## What to produce
Copy out each line of the listing below where the string "reporters" appears.

## Records provided

╭──

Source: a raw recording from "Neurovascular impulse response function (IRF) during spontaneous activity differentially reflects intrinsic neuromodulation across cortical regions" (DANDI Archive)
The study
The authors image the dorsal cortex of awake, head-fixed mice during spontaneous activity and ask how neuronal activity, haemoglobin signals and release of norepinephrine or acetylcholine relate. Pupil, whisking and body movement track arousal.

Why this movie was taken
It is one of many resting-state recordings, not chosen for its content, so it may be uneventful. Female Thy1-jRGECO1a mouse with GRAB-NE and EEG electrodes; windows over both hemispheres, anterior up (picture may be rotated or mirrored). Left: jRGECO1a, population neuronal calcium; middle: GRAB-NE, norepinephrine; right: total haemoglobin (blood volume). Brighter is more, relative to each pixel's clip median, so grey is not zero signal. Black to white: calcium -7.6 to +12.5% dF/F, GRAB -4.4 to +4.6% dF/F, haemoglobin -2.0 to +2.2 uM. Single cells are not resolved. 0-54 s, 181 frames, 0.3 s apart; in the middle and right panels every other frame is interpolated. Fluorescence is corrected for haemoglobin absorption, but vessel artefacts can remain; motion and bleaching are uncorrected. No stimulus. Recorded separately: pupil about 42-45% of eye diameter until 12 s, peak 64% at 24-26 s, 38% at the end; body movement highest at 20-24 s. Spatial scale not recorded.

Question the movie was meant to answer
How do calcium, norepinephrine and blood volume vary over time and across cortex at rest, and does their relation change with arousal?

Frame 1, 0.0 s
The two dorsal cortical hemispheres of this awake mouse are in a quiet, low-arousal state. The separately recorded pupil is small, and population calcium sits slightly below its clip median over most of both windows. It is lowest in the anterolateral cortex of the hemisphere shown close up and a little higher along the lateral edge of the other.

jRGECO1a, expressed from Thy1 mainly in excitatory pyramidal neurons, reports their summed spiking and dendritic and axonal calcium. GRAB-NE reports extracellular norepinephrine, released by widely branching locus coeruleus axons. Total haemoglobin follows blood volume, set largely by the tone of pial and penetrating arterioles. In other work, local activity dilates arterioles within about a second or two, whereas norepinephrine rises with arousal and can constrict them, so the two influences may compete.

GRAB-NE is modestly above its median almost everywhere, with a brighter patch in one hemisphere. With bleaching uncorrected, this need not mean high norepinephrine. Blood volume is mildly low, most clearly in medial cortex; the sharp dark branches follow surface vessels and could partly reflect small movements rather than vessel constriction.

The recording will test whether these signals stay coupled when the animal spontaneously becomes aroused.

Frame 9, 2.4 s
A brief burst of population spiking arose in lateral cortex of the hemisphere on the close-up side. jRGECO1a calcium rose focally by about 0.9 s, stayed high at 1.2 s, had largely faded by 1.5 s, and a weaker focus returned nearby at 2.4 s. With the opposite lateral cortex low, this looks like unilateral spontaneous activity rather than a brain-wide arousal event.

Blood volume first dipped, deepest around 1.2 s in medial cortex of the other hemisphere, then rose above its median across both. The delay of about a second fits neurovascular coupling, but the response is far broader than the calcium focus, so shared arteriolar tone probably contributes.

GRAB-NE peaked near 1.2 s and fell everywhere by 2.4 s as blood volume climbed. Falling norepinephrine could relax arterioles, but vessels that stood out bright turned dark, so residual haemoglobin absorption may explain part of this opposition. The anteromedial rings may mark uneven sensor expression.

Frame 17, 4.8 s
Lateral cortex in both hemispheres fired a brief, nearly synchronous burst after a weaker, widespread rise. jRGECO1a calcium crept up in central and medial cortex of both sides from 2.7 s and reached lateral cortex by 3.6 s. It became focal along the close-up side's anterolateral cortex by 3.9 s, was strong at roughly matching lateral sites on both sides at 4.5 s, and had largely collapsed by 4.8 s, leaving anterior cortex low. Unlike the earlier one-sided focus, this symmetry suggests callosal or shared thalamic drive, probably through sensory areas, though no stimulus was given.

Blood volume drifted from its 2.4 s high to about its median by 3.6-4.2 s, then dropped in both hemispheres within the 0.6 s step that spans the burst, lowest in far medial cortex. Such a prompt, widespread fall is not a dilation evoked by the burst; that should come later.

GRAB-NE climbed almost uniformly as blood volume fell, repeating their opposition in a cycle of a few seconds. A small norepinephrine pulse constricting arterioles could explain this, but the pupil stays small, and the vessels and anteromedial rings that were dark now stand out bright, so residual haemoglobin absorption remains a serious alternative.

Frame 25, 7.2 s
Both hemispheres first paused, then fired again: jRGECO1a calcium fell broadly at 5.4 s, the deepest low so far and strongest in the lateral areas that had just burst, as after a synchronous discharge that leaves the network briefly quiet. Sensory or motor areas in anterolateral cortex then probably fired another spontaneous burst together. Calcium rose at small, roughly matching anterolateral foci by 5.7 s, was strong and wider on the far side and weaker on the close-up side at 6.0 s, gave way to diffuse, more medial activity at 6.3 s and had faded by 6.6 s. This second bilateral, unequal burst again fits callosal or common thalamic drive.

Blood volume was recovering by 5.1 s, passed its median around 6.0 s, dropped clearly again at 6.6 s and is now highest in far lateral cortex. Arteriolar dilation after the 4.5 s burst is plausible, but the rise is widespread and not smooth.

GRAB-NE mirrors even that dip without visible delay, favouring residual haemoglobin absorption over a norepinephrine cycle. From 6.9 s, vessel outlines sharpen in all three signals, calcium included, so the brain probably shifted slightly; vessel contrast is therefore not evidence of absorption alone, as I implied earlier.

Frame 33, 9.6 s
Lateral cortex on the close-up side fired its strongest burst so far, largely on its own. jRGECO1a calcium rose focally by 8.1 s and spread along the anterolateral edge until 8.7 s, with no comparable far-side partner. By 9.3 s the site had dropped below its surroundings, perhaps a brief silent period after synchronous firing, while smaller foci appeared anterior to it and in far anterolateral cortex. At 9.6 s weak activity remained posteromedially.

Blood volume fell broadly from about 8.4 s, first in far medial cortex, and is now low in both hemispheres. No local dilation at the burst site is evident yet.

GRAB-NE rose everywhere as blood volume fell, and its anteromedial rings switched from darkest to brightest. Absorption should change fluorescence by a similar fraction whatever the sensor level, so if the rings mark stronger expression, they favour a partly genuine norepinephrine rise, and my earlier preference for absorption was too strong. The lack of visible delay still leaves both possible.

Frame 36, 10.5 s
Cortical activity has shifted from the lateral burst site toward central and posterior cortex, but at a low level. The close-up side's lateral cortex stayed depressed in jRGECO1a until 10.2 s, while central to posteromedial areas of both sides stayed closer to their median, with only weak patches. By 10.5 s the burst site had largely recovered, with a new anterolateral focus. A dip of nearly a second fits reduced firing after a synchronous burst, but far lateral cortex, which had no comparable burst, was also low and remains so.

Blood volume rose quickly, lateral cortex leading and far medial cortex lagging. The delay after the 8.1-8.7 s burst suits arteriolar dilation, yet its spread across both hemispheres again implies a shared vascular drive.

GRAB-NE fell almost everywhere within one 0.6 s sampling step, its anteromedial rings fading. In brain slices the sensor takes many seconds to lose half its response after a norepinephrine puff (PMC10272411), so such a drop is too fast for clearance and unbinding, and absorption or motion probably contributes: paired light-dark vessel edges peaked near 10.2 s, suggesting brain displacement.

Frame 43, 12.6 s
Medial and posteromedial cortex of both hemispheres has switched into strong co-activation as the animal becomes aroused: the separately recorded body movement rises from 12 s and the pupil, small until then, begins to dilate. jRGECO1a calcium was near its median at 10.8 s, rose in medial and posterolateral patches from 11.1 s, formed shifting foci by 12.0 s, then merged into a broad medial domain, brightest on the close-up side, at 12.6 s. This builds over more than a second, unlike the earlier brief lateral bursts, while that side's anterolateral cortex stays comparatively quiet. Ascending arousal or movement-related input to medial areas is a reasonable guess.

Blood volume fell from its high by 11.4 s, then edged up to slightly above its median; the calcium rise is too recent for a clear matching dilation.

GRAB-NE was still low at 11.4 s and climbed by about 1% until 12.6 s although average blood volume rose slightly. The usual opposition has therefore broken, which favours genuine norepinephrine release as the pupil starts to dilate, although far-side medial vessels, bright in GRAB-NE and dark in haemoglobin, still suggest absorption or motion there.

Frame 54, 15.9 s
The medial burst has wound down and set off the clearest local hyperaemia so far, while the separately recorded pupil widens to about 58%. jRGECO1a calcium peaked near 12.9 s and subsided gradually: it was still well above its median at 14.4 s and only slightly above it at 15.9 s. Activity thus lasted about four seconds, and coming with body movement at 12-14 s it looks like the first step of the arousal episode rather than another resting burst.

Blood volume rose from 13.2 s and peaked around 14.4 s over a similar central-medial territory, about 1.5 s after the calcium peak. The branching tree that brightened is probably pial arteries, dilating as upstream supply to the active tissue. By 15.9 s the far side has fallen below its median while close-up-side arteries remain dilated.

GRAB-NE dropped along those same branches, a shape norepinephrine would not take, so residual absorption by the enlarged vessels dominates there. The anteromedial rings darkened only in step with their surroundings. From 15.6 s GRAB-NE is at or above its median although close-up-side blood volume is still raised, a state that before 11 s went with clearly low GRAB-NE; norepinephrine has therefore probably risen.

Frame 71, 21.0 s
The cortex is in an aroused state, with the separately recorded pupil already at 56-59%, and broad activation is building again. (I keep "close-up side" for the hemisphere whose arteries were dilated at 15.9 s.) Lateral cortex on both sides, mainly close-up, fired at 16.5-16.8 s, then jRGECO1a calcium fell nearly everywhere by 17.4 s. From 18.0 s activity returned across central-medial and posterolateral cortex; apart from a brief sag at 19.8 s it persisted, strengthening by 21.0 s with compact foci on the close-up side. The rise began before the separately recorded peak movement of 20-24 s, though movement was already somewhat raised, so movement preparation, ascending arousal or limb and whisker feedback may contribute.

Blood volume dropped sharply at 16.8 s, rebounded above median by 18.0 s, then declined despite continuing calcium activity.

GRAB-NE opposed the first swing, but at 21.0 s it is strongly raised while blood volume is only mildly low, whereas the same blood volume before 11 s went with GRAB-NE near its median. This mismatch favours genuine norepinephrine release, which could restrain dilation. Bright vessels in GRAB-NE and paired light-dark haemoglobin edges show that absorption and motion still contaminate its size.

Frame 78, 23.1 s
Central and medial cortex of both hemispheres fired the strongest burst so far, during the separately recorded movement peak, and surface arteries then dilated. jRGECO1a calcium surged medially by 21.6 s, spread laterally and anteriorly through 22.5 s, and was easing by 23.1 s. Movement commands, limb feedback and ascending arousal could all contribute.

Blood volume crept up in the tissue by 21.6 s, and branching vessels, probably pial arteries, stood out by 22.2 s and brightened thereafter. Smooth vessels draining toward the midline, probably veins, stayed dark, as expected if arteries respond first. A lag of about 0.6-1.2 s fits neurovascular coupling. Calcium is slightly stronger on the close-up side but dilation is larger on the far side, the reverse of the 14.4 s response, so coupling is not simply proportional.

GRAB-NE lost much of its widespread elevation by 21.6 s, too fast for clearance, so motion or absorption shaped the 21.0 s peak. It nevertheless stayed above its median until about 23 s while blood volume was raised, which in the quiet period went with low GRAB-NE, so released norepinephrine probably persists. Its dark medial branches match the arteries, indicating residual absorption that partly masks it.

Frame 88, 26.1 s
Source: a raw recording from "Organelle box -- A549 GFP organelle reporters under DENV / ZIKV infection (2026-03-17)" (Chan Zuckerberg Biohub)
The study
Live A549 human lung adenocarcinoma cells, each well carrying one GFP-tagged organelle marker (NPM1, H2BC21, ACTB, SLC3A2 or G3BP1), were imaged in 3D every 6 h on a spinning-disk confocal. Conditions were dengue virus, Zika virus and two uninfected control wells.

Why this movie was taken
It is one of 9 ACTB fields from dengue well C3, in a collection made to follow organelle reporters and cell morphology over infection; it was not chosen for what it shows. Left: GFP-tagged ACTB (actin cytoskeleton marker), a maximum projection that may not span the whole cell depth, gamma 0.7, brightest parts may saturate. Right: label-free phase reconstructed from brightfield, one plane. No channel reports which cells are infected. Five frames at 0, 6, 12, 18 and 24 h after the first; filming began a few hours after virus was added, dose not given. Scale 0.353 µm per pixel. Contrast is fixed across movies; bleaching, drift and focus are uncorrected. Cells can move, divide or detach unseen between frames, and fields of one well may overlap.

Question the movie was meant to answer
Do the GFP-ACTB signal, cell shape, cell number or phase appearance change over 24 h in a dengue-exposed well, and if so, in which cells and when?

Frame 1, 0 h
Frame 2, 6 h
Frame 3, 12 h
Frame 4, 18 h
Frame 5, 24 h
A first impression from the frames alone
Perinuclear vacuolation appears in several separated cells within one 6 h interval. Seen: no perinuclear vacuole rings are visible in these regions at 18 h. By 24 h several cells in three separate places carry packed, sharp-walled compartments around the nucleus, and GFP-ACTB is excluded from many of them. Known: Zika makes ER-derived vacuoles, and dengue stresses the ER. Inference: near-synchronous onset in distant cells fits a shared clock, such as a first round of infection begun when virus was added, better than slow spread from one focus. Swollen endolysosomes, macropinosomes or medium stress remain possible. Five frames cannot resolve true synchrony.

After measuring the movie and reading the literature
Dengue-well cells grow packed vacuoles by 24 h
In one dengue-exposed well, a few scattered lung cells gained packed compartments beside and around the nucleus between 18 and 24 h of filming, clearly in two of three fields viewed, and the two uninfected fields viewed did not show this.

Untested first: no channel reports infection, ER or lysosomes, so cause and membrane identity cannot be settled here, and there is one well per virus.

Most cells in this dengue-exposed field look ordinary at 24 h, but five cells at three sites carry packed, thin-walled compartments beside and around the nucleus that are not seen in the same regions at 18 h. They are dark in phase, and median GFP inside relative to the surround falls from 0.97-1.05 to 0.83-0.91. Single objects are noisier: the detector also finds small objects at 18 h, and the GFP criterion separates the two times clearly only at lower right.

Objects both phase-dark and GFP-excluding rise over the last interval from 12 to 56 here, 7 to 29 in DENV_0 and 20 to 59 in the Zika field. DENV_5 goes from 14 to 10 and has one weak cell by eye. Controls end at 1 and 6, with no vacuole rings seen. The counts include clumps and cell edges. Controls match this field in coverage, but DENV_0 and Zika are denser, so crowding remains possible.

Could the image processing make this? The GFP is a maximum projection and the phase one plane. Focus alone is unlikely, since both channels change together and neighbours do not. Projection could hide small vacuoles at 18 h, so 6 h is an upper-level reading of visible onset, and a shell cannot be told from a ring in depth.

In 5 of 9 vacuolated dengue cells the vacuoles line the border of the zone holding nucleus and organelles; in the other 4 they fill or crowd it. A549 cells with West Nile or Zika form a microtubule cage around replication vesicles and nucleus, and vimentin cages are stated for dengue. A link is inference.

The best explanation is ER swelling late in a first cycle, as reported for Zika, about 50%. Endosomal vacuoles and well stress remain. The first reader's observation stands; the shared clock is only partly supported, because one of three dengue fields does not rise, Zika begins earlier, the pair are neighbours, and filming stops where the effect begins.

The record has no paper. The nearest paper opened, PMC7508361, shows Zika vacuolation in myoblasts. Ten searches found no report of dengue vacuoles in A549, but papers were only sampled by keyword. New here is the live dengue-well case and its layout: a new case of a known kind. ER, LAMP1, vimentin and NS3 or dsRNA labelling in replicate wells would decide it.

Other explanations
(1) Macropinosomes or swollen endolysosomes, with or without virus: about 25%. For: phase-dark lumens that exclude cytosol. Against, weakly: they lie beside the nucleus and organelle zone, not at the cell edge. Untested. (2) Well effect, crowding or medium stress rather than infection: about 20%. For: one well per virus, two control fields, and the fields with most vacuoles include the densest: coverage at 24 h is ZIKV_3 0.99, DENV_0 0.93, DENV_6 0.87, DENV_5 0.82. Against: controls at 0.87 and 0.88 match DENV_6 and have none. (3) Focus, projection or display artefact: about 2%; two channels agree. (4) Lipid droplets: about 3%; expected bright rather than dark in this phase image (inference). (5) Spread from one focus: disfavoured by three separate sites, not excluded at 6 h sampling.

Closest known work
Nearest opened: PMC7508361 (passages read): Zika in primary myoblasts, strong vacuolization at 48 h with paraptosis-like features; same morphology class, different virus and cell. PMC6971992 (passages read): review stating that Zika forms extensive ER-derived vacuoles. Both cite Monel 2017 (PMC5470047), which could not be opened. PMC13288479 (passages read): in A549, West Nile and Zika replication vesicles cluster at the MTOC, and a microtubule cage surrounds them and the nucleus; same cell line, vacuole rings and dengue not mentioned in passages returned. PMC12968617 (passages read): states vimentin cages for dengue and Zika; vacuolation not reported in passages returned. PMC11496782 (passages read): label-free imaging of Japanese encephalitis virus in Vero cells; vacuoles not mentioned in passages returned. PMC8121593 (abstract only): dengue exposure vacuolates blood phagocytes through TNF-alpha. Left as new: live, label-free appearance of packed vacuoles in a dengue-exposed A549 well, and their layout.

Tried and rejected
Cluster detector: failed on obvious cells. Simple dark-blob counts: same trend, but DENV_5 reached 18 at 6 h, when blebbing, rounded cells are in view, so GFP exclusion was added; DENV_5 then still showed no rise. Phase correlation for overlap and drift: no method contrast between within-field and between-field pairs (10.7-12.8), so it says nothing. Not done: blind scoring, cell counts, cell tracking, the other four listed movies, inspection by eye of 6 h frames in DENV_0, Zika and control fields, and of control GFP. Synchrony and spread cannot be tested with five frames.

╰──

## Your response
Source: a raw recording from "Organelle box -- A549 GFP organelle reporters under DENV / ZIKV infection (2026-03-17)" (Chan Zuckerberg Biohub)
It is one of 9 ACTB fields from dengue well C3, in a collection made to follow organelle reporters and cell morphology over infection; it was not chosen for what it shows. Left: GFP-tagged ACTB (actin cytoskeleton marker), a maximum projection that may not span the whole cell depth, gamma 0.7, brightest parts may saturate. Right: label-free phase reconstructed from brightfield, one plane. No channel reports which cells are infected. Five frames at 0, 6, 12, 18 and 24 h after the first; filming began a few hours after virus was added, dose not given. Scale 0.353 µm per pixel. Contrast is fixed across movies; bleaching, drift and focus are uncorrected. Cells can move, divide or detach unseen between frames, and fields of one well may overlap.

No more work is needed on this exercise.